Rob Fantini wrote:
> Bob Proulx wrote:
> > To improve the accuracy you need to avoid whitelists. 
> Should I avoid whitelists them altogether, or just for local networks 
> checking?

The real problem is forgeries and spoofs.  Anyone can put any from
address they want on a mail message.  Viruses especially do this
routinely.  Any whitelist based only on the From: address will be
fooled by these.  You whitelist your network and those will pass right
through the checks.  If you can ensure that mail on your network is
not forged then whitelists for your network will be fine.  But if not,
then some viruses will undoubted forge your address and fool your
whitelists.

On my network I try hard to make sure that spoofed mail address from
my own domain cannot enter my domain.  But it is hard.  I really can't
do it.  For example this message to the mailing list leaves my
network, goes to the mailing list, then comes back into my network.
The message contains my From: address.  Any whitelist I would have on
my domain would be fooled if that were spoofed.

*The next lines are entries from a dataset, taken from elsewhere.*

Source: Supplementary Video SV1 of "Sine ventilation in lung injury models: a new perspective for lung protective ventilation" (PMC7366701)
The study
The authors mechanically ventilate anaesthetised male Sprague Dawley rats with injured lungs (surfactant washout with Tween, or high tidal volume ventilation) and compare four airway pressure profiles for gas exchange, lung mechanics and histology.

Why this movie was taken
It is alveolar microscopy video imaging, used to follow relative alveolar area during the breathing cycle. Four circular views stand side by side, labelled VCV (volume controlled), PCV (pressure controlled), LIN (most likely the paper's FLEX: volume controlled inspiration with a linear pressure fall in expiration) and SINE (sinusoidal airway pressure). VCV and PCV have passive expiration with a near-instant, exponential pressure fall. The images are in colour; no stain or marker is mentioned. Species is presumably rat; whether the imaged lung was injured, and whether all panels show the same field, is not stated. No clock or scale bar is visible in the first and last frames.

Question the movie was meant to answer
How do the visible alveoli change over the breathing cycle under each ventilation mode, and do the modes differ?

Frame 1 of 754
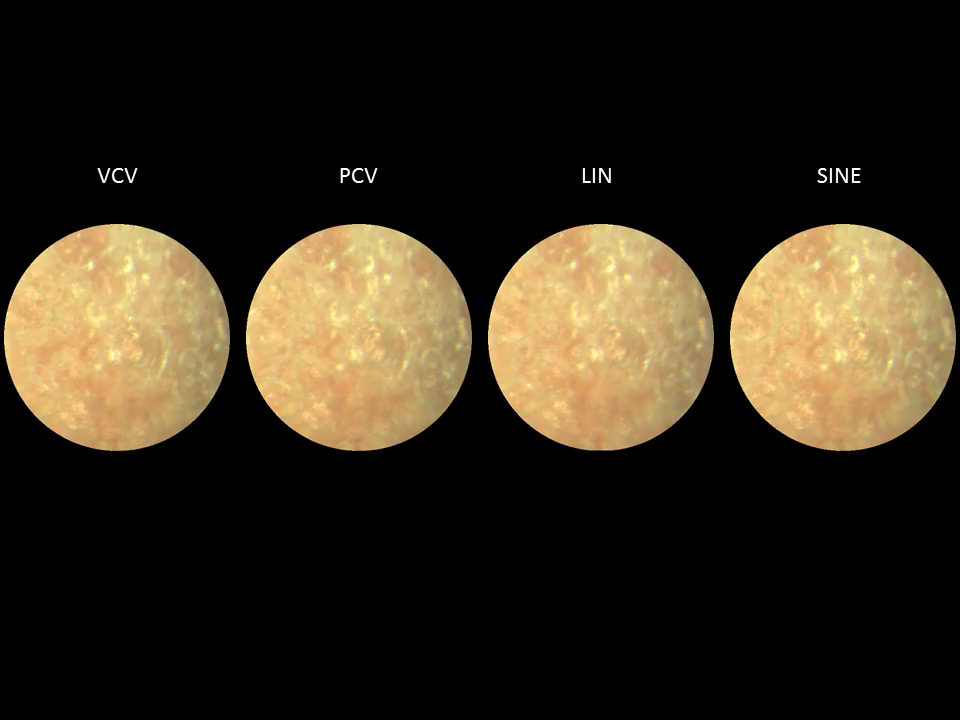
The lung surface here is a sheet of subpleural alveoli, air pockets separated by thin, capillary-filled septa and seen through the pleura. With no stain, contrast comes from light reflected at air-tissue interfaces and absorbed by blood. As airway pressure rises, air enters and the elastic septa stretch or unfold; as it falls, elastic fibres and surface tension pull the alveoli smaller. Type II cells secrete surfactant, which normally lowers that tension most when alveoli shrink and so keeps them open. In lungs that lose surfactant, alveoli tend to collapse in expiration and need higher pressure to reopen, and repeated reopening strains the epithelium. The four modes test whether the shape of the pressure change, especially a sudden versus a gradual fall, alters how the alveoli empty and refill.

At this moment the tissue holds at least some air: curved and ring-like outlines, probably alveolar walls, lie among bright reflections, with blood-rich patches between them. Many borders are indistinct, so I can't separate small or collapsed alveoli from blur. The same landmarks recur in all four views, suggesting one field starting from similar inflation. A single frame can't give the breathing phase, though, or show injury.

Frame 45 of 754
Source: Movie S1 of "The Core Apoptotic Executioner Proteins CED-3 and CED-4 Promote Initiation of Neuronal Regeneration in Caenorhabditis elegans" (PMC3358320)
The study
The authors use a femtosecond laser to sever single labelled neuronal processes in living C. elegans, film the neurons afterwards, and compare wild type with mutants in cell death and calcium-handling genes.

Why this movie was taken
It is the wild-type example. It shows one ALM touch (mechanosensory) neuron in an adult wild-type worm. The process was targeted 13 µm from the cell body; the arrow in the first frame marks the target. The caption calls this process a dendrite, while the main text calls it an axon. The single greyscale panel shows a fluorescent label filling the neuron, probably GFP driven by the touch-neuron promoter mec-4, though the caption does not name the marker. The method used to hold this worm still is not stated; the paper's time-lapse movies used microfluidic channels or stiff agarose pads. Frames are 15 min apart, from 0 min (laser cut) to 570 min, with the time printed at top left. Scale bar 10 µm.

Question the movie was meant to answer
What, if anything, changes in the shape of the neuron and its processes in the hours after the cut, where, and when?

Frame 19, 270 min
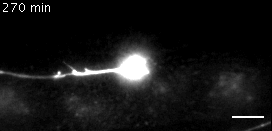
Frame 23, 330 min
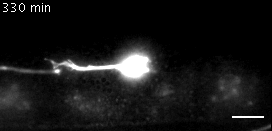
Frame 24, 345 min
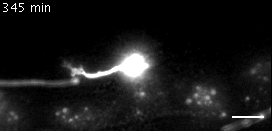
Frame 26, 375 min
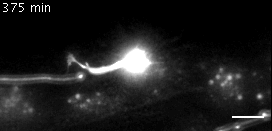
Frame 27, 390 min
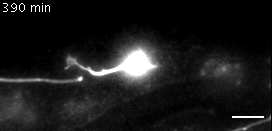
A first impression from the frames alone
Lasting regrowth starts in the interval when the tissue stretches and the link to the severed end is lost. Seen: the distance from cell body to severed end, by eye, falls from about 24 to 20 µm over 285-315 min. The stump tip then overlies or touches the distal bead. The distance jumps to about 24 µm at 330 min and drops to about 18 µm at 345 min. The two-hour link is lost in the stretching interval, when the stump also gains its first lasting outgrowth. Inference: body-wall stretch may have broken an adhesive contact and pulled the attached tip out (towed growth), or tension may have triggered growth. Towing alone is not enough, because the fork ends about 4 µm beyond the severed end. The notes treat tissue movement mainly as a measurement correction.

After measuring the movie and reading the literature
Nerve regrowth may predate the worm's body stretch
In one filmed worm, the first lasting regrowth of a cut nerve appears past the cut end just as the shortened body springs back to its earlier length, but the process had already thickened while the body was shortening and still seemed to touch the severed end afterwards; whether the movement caused anything is untested.

One touch neuron was cut and filmed for 9.5 h. The reader saw lasting regrowth begin in the interval when the tissue stretched and the thread to the severed end was lost. This is one event in one worm; cause is untested.

The movement is real. Soma to severed end went from 23.6 µm (285 min) to 20.9 (315), 24.1 (330) and 18.7 (345), and intestinal granules and a bump on the stump followed, with strains differing somewhat. But 330 min only returns to the length held in all seven frames from 195 to 285 min. It is release from shortening, not new stretch.

The advance is real as seen. Relative to the severed end the tip went from 0.95 to 1.18 and stayed there or beyond in all 17 later frames; uniform stretch explains about 3.3 of the 8.5 µm. Pure towing fails.

The onset is less certain than the finding says. After halo subtraction the thread is clearly brighter at 300 and 315 min (697, 948) than in all seven earlier frames (216-456), beyond what shortening gives. So something was probably growing along the thread before the re-extension. It is not clear that growth preceded the shortening: 270 and 285 min do not exceed the earlier range on mean brightness. A faint process passes the severed end at 285 min in one frame, possibly from the distal end.

Link loss in that interval is not confirmed. The straight thread goes, but a prong meets the bead in both next frames. Connecting brightness falls through 133, 115 and 100 to 64 at 375 min, when separation is clear and the tissue is short.

Over 38 intervals strain and corrected advance are uncorrelated; all four 5-7% extensions came with retraction, and one 4.3 µm transient advance had no strain. Against me, the two largest extensions hold the first and third largest advances (p about 0.003, chosen after the fact).

The event repeats in 0 of 2 other movies; no thread exists there, so link loss is untestable. In S2 sprouts appear by 30 min with little length change.

The paper calls the movie typical and I found nothing on strain in its text or in Figs 1-3, 6, S1, S3, S5. The nearest paper opened, on swimming and regrowth, works through AMPK.

Verdict: ordinary regrowth displaced and revealed by body motion, about 55%. Breakage by stretch is not supported; a role for movement is possible but unshown.

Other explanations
1. Movement helped the advance (re-extension pulled an attached tip or eased growth; or shortening pressed stump and bead together), about 20%. For: the two largest extensions (+16.5% and +11.3%) hold the first and third largest corrected advances (4.9 and 3.8 µm; p about 0.003 for their mean, about 0.02 for the top three, 0.25 for the top six); thickening starts with shortening. Against: statistic chosen after seeing the data, two events, no dose relation, length only returned to baseline, the tip lies beyond the bead.
2. Visibility: rolling or refocusing revealed a branch hidden over the bead, about 20%. For: tip and bead inseparable at 300-315 min; a faint process passes the bead at 285 min; distal fragment out of focus at 345-375 min. Against: 330 min looks sharp.
3. Stretch broke the link, under 5%. Contact is still in view in 2 of 2 frames afterwards and separation is clear only with the tissue short.
4. Shared cause such as a change in the worm's state: not testable here.

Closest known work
Nearest opened: PMC8211466 (passages). A 90 min swim after PLM axotomy raised stump filopodia at 6 h (median 1 to 2) and 24 h regrowth; levamisole paralysis blocked the functional benefit; metformin in paralysed worms restored it. Same: movement and touch-neuron regrowth. Differs: AMPK route, populations, no strain event or link. Left as new: one body-length change timed against one regrowth step.
PMC3358320 (opened): same movie, no motion coupling.
PMC5298879 (passages): touch axons deform with body bending, ALM near the neutral axis; not regrowth.
PMC6952388 (passages): epidermal attachment protects touch axons from movement strain, and paralysis prevents the breakage; uncut axons.
PMC4532915 (passages): review of towed and tension-driven axon growth; sustained tension, mostly culture.
No search hit reported one stretch event timed to regrowth onset.

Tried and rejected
Against my own reading: halo subtraction removed the claim of clear thickening before shortening; at 195 min the mean (447) equals that at 285 min (456), and link/distal brightness was 1.64 then, versus 1.57 at 285 and 2.90 at 315. The top-two-extension test favours the rival (p about 0.003). Bump, intestine and bead strains differ (9-18%).
Rejected: zoom; distal-end-only sliding; purely passive towing (4.9 µm remains); general strain-growth coupling.
Failed: tissue templates at 405-420 min (scores 0.14, 0.37), so late strain, including 495-510 min, rests on the bead alone; S2 auto-trace in frames 4-6 and 11-12. Not possible: resolving overlap at 300-315 min in one 2D panel.

Because of this problem I don't like any algorithm that by design
trusts the user.  "Who goes there, friend or foo?"  "Friend!"  "Well,
okay fine, you may pass."  Therefore I don't like simple "From: name"
whitelists.  They have that fundamental flaw.  I always try to avoid
them.

So then you ask what is the alternative?  In spamassassin it follows
the chain of hosts through the trusted_networks variable backtracking
through the Received: headers.  When it finds the point that mail
enterred your network it can use that foreign machine's IP address and
perform network checks.  If the mail never left the network it sets
ALL_TRUSTED which is good for negative points pushing the message to
the non-spam classification.

It would be great to have that capability available as a standalone
script outside of the full spamassassin check.  It was a check like
that I was suggesting to really know if the mail came from your
network.  But as far as I know it is not available outside of
spamassassin at this time.  If someone had the inclination they could
write that check in a standalone form.